AudioUtils
Audio Glossary

What Is Audio Dithering? Definition and Guide

Dithering is a small amount of noise added to audio when reducing bit depth. This sounds counterintuitive — adding noise to improve quality — but it works. Without dithering, reducing from 24-bit to 16-bit produces subtle distortion that is more unpleasant than the noise dithering introduces.

Why Bit Depth Reduction Causes Problems

Digital audio represents amplitude as numbers. At 24-bit, you have 16,777,216 possible amplitude values. At 16-bit (CD quality), you have 65,536. When you reduce bit depth, you must round each sample to the nearest available value. This rounding introduces quantization error — the difference between the original value and the rounded value. At normal listening levels, quantization error is inaudible. But in very quiet passages — the tail of a reverb, a faded ending, near silence — the error becomes a significant fraction of the signal. The result is quantization distortion: a harsh, buzzing artifact that is clearly artificial.

How Dithering Works

Dithering adds a tiny amount of random noise before quantization.

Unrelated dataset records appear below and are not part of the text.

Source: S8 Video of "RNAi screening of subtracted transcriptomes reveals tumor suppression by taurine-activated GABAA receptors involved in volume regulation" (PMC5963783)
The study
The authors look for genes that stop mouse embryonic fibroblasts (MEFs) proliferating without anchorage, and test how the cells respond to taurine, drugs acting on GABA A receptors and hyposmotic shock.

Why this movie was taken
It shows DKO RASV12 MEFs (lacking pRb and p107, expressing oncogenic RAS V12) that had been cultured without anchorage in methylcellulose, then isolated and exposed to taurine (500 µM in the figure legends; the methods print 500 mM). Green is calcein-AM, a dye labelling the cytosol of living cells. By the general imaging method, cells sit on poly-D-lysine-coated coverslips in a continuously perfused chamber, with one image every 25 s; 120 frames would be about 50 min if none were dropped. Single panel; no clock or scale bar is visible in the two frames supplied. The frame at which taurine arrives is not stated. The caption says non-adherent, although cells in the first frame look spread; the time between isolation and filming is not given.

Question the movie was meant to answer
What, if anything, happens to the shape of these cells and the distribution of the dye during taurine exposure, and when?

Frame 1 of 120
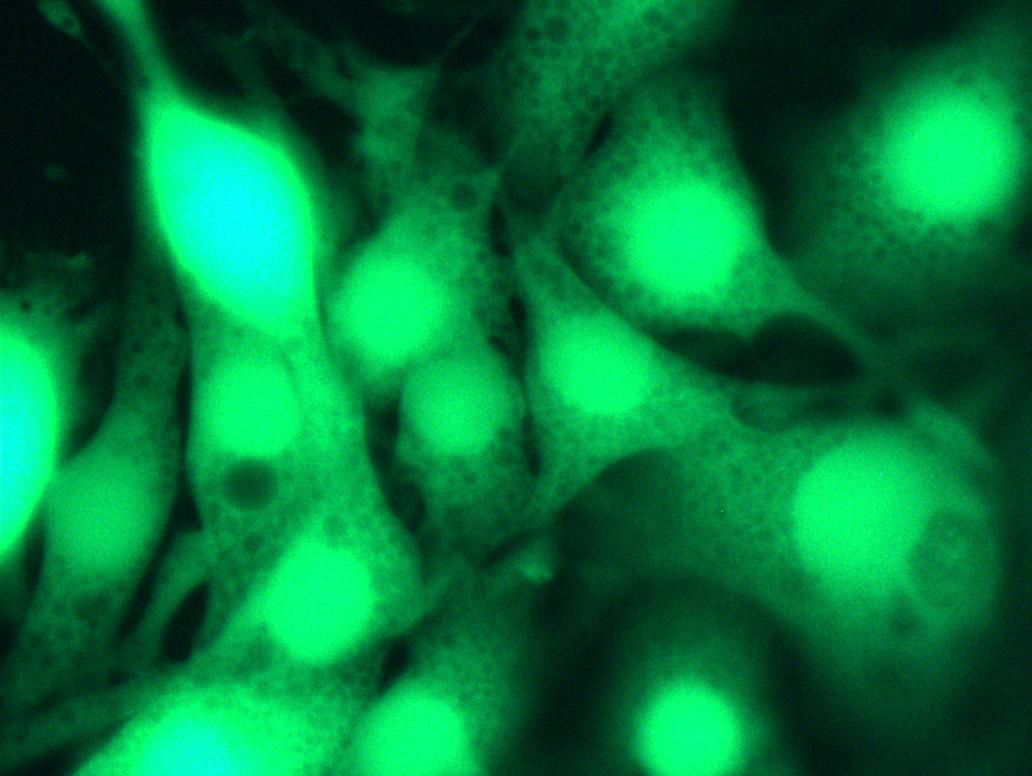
These are fibroblasts that lack the cell-cycle brakes pRb and p107 and carry oncogenic RAS V12, and they were recently grown without anchorage. Their esterases cleave calcein-AM into a charged dye that an intact plasma membrane retains, so all the labelled cells here are alive and sealed. Cell volume normally depends on balanced ion and water fluxes. Taurine could disturb that balance: in other cells it is an osmolyte taken up with Na⁺ and Cl⁻, and it can open GABA A receptor chloride channels. Volume change, blebbing or dye loss would each point to a different response.

For now the cells are spread and elongated, with tapering processes and overlapping neighbours, so they have probably re-attached since leaving methylcellulose. Calcein fills the cytoplasm and is brightest over the smooth, oval nuclei, where it can enter through nuclear pores, few organelles exclude it and the cell is thickest. Around the nuclei, organelles and vesicles exclude it, giving a finely mottled cytoplasm. One cell holds a larger dye-poor vacuole beside its nucleus, and another a big rounded inclusion against its nucleus; RAS-driven macropinocytosis is one possible source. The brightest spindle-shaped cell is probably thicker or more heavily loaded. No clear blebs are visible, but this frame cannot show whether taurine has arrived.

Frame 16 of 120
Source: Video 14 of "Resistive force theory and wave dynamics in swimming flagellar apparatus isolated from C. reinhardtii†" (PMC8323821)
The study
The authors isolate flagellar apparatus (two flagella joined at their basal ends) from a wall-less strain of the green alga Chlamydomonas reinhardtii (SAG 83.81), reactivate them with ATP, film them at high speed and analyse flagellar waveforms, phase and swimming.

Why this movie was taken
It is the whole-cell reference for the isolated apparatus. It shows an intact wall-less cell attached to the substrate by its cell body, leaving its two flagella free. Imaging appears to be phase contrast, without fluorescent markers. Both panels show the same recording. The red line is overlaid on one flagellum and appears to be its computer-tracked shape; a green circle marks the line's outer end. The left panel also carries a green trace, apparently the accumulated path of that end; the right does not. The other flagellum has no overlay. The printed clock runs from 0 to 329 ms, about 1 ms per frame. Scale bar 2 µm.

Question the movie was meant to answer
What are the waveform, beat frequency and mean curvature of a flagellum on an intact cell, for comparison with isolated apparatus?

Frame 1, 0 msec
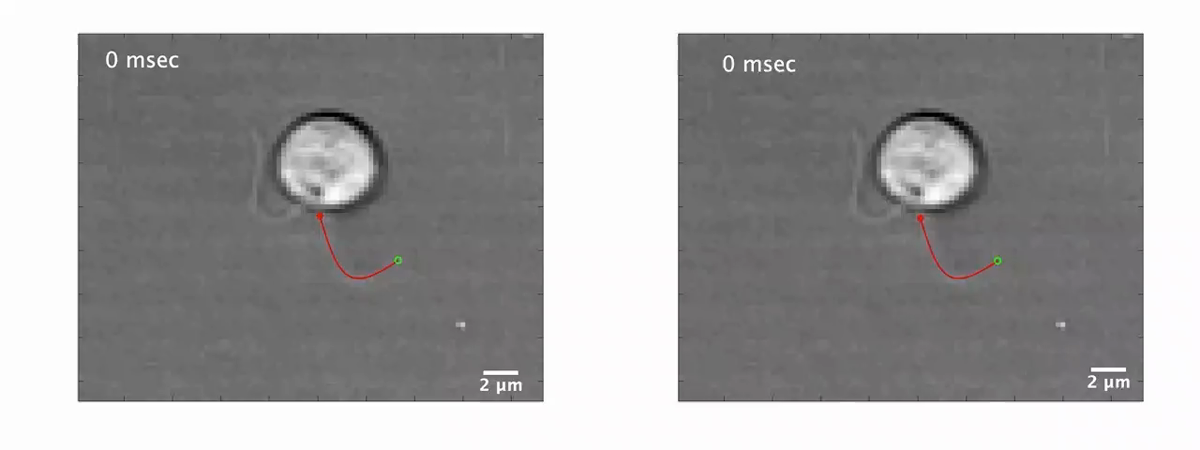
A wall-less *Chlamydomonas* cell is held by its body, so its two flagella, which would normally pull it forward in a breaststroke, work against the fluid without carrying it away. Each flagellum is a 9+2 axoneme whose ATP-driven dyneins slide neighbouring doublet microtubules. Basal anchoring and interdoublet links convert that sliding into bends that travel from base to tip. In free-swimming cells, an extended flagellum sweeps backward in the power stroke, then folds and is drawn forward close to the body in recovery. That asymmetry, seen as a nonzero mean curvature, gives net thrust at a scale where inertia is negligible. Here the cell supplies its own ATP and regulation, so the tracked shape gives the intact waveform, frequency and curvature to compare with reactivated apparatus.

Both flagella arise close together at one pole of the rounded body, marking its anterior. The tracked flagellum runs about 7 µm; its proximal part points forward and a single bend past midlength turns the tip outward, probably late recovery. The untracked flagellum bends nearer its base and lies back along the cell's flank, so it is probably earlier in recovery or just ending its power stroke. One frame cannot establish the direction of motion or whether the pair is synchronised.

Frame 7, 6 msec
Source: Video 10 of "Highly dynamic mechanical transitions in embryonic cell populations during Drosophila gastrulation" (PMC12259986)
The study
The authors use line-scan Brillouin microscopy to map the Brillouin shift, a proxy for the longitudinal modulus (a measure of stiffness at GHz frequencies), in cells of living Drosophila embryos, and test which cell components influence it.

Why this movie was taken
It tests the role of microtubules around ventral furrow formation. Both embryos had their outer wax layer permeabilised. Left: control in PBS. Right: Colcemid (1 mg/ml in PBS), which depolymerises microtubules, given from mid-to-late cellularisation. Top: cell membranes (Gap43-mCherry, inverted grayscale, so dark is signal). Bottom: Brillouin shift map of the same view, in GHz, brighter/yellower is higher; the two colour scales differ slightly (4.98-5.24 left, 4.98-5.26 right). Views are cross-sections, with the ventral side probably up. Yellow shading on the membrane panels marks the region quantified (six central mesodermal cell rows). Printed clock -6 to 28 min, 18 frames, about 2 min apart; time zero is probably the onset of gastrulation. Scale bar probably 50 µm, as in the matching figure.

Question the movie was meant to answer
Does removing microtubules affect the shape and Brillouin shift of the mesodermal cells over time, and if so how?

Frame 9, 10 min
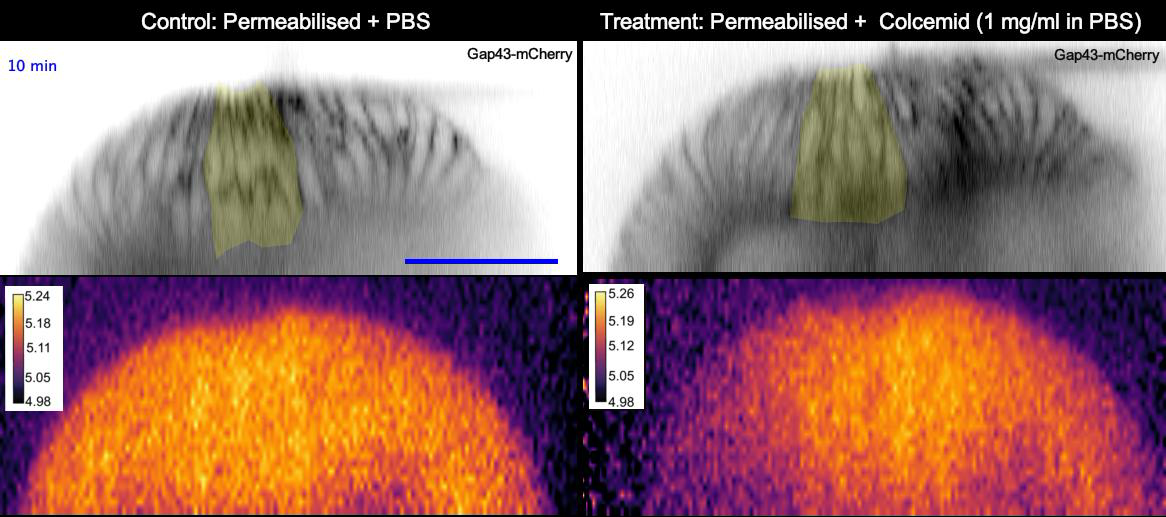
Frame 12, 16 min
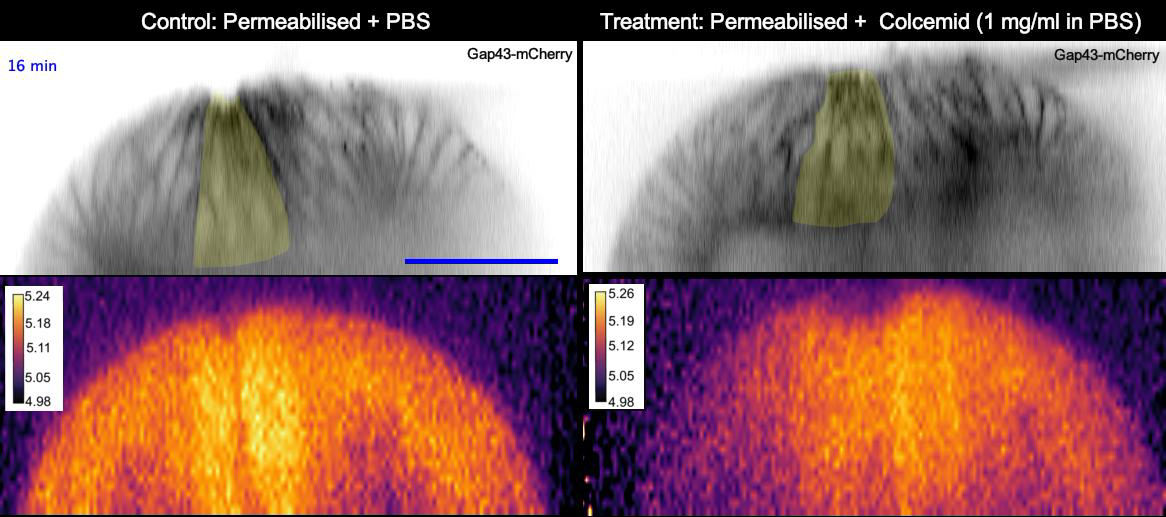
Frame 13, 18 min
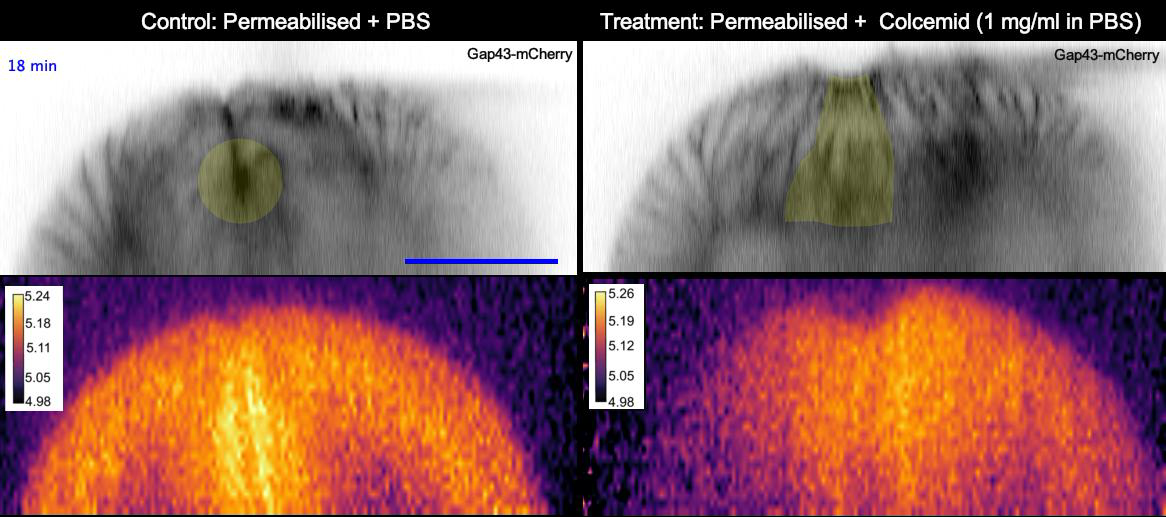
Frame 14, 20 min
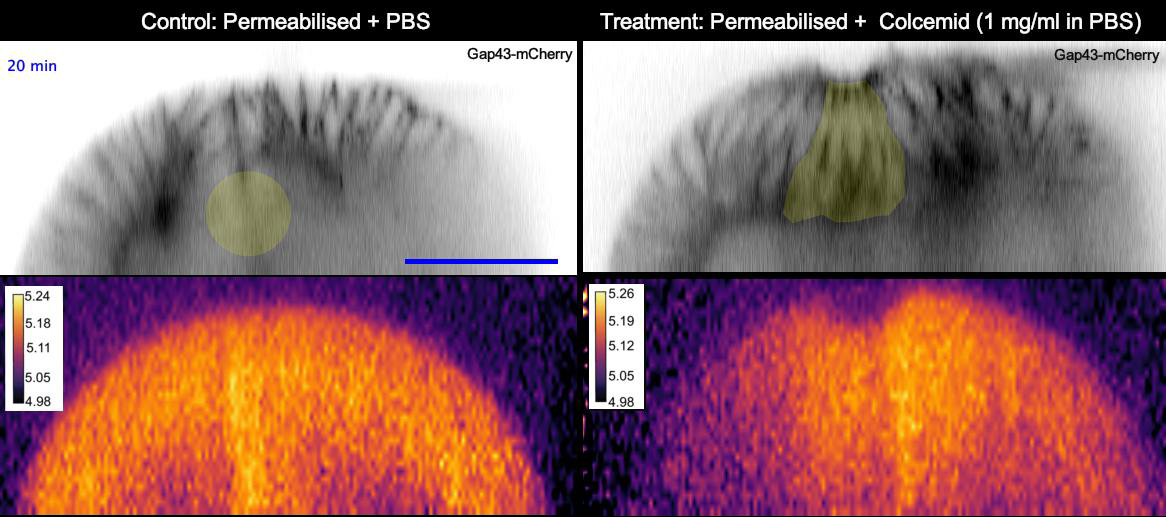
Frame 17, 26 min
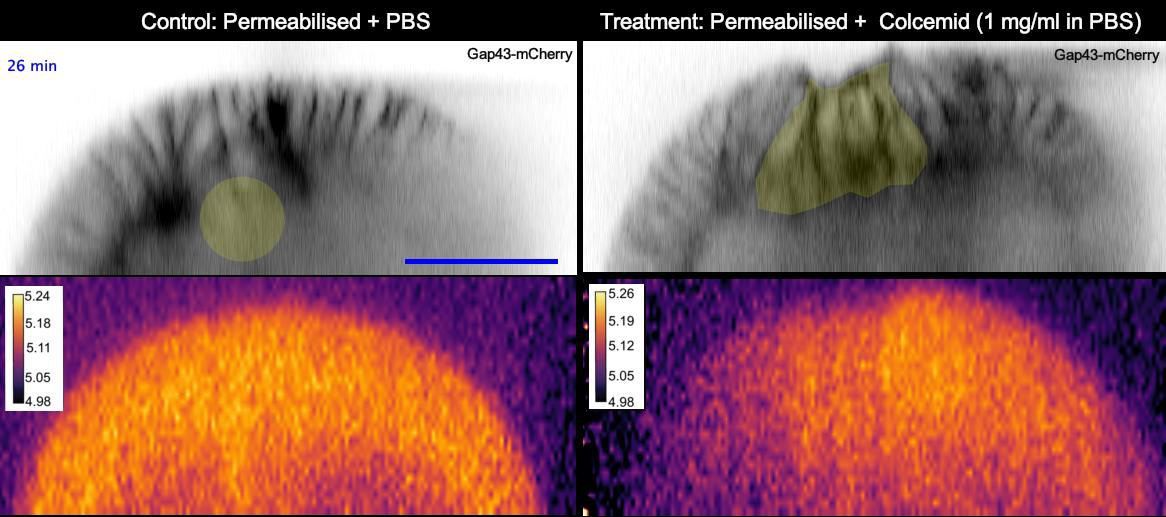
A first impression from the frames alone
The control shift jumps before the cells shorten, then disappears within minutes of internalisation. Seen: the shift jumps between 14 and 16 min in two columns beside the furrow. At that point most apical narrowing is done, but the cells are still tall and the dip is only a few micrometres deep. The shift stays at maximum through the abrupt internalisation by 18 min, shrinks to one band at 20 min and is largely faded at 22 min. Inference: because the rise leads shortening, cell shortening or final compaction cannot have started it. A short-lived state, such as reorganised microtubules, crowded cytoplasm or a loaded lateral cortex, could exist just before the fast fold. Cleft optics alone seems insufficient, since the deeper open cup in the Colcemid embryo gave no equally strong rise. The 2 min sampling limits the ordering.

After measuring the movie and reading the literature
Stiffness signal peaks as tissue folds inward
In a normal fly embryo an optical signal used as a proxy for stiffness rises slowly, jumps just before the middle cells sink inward and is gone within about four minutes; the paper already plots this, and in the two embryos measured about 70% of the rise came before the sinking, with the peak during it.

Limits first. Cell height cannot be followed in this embryo after 16 min, refraction cannot be corrected, and no cause was tested.

As the ventral furrow folds, mesodermal cells narrow at their outer ends and grow taller, then shorten and sink. The first reader saw the Brillouin shift jump beside the furrow just before the fast sinking, then vanish, and argued that the rise leads shortening.

The jump is real in the 1 control embryo shown. Area above 5.20 GHz goes from 32 µm2 at 14 min to 444 at 16 and 471 at 18, then 1 at 20. Inside the authors' mask the shift is +11 MHz by 8 min, level to 14, then +22 at 16 and +32 at 18, though the region changes to a circle at 18. Lateral tissue does not follow. At 16 min the mask is still about 57 µm tall and the dip is under 5 µm.

On order, the first reader is right about onset and too strong about the rest. In 2 of 2 embryos with a measurable absolute rise, about 70% of it precedes the inward drop. In Video 3 the high-shift area is 195 µm2 at 14.8 min, before the apex drops, and peaks at 276 at 16.9 min, as it drops. Shortening is thus unlikely to start the rise, but may add to its peak. Video 3 rises gradually, and its wider mask mean is flat from 12.7 to 16.9 min, so the abrupt step is not universal.

Repeats are mostly visual: paired columns appear in 4 of 5 movies opened and not evidently in the twist homozygote. My measurement found no absolute rise in Videos 4 and 8; in Video 8 only contrast with falling lateral tissue peaks during internalisation.

The paper already has most of this. It says the shift peaks at the start of invagination and falls as invagination completes. Supplementary Fig. 3b plots 5 controls, 3 with a clear ramp then step, beside 5 Colcemid traces without one. The nearest earlier paper, PMC10172129, reported a 10-20 MHz transient over this period. Neither, in the passages read, orders it against cell shortening.

The cause stays open. Aligned microtubules fit, but the authors concede that Colcemid may act by altering the fold. Columns along the optical axis under the groove suggest an optical share; the deeper Colcemid cup argues only weakly against it. I score it low: real, largely published, with a small remaining point about order.

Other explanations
1. Microtubule alignment along the optical axis as main cause: about 40%. For: Colcemid lowers the maximum (16.4 vs 25.9 MHz, N=5 each) and alignment is highest at about 12 min. Against: Colcemid also alters the fold; the authors cannot separate the two. The early ramp rises similarly with Colcemid.
2. Furrow geometry or optics as a main contributor: about 30%. For: columns and dark midline run along the optical axis to the image bottom and follow the groove; a reviewer raised fold shape. Against: in 1 Colcemid embryo the cup is deeper (10.2 vs at most 4.3 µm) with at most 9 µm2 above 5.21 GHz, vs 202 in control. This is weak: a wide cup and a narrow cleft differ, and at the lower cut of 5.19 GHz the Colcemid embryo does rise, from 131 to 614 µm2.
3. Crowding by lateral compression: about 25%. Timing fits; no density map; the authors judge a local protein rise unlikely.
4. Shortening or final compaction starts the rise: about 5%. The rise begins in lengthening cells in 2 of 2 embryos measured.
5. Calibration drift or display scaling: under 3%.
None of 1-3 was tested here; they can coexist.

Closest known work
PMC12259986 (source; opened): same transient, timing at invagination start, Colcemid and twist dependence. Left over: the explicit order with cell height.
PMC10172129 (Bevilacqua 2023; passages opened), the nearest earlier paper: mesodermal shift rises transiently by 10-20 MHz from apical constriction until invagination is completed, at about 2-min sampling (n=3). It has no Colcemid test in the passages read and no ramp-then-step account.
PMC8896829 (optogenetic Rho1 inhibition; passages opened): lengthening then shortening, with a rapid inward movement at the switch near 9 min and a transition after which myosin is dispensable. No Brillouin data.
What is left as new is small: about 70% of the rise precedes the fast fold in 2 of 2 embryos.

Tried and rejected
Drift, clipping and display scaling as cause: rejected. Shortening from the yellow mask in the main movie: not possible after 16 min. Video 4 measured: no rise (95th percentile 5.211 at -6 min, 5.210 at 20 min), although columns are visible at 18-24 min; central-block median and 95th percentile are dominated by other signal. Video 8 measured: no absolute rise, only contrast. Mask height in Video 3 as cell height after 15 min: rejected, it includes the cleft; membrane apex used instead, and that detector failed before 6.4 min and at 25.4 min. Video 12 judged by eye only.

This noise randomizes the rounding errors instead of letting them accumulate into patterns. Random noise is perceptually less objectionable than patterned quantization distortion — the ear accepts noise as natural, while it rejects the repeating artifacts of undithered quantization. The noise is typically added at the threshold of audibility — around -90 to -96 dBFS for 16-bit audio. Shaped dithering (like TPDF or noise shaping curves) pushes the dither noise into frequencies where hearing is least sensitive, usually above 10 kHz, making it even less perceptible.

Types of Dithering

RPDF (Rectangular Probability Density Function): Simple random noise. Reduces quantization distortion but adds flat-spectrum noise. TPDF (Triangular Probability Density Function): Two layers of RPDF. Better error decorrelation. The standard for most mastering applications. Noise-shaped dithering: Applies a filter to concentrate dither noise in less audible frequency ranges. Common implementations include POW-r (three levels of noise shaping) and UV22 from Apogee. Noise shaping can reduce perceived noise by 6-10 dB compared to flat-spectrum TPDF. Most DAW dithering options include TPDF and at least one noise-shaped option.

When to Apply Dithering

Apply dithering exactly once: at the final export step when reducing bit depth. Specifically: when going from 24-bit or 32-bit float internal processing to 16-bit for CD or distribution. Never dither in the middle of a session. Never dither when exporting to 24-bit — there is no bit depth reduction happening. Never dither multiple times — it adds noise unnecessarily. In your DAW, enable dithering in the export or bounce dialog. In Pro Tools, select Pow-r or UV22HR. In Logic Pro, select the dither setting in the Export dialog. In Ableton Live, use the Dither setting in Export. AudioUtils applies appropriate dithering automatically when the output format requires a bit depth reduction.

Dithering in Practical Audio Work

Most listeners cannot consciously identify undithered quantization noise in real-world listening conditions. But mastering engineers and experienced listeners notice it in A/B comparisons, especially on classical music, acoustic recordings, and anything with long, quiet decay tails. For casual conversions — voice memos, podcast exports, video game audio — the difference is academic. For commercial music releases, vinyl transfers, and archival masters destined for CD, always apply dithering at the 16-bit export stage. When converting audio files with AudioUtils for distribution, dithering is handled transparently. You do not need to think about it unless you are mastering for CD.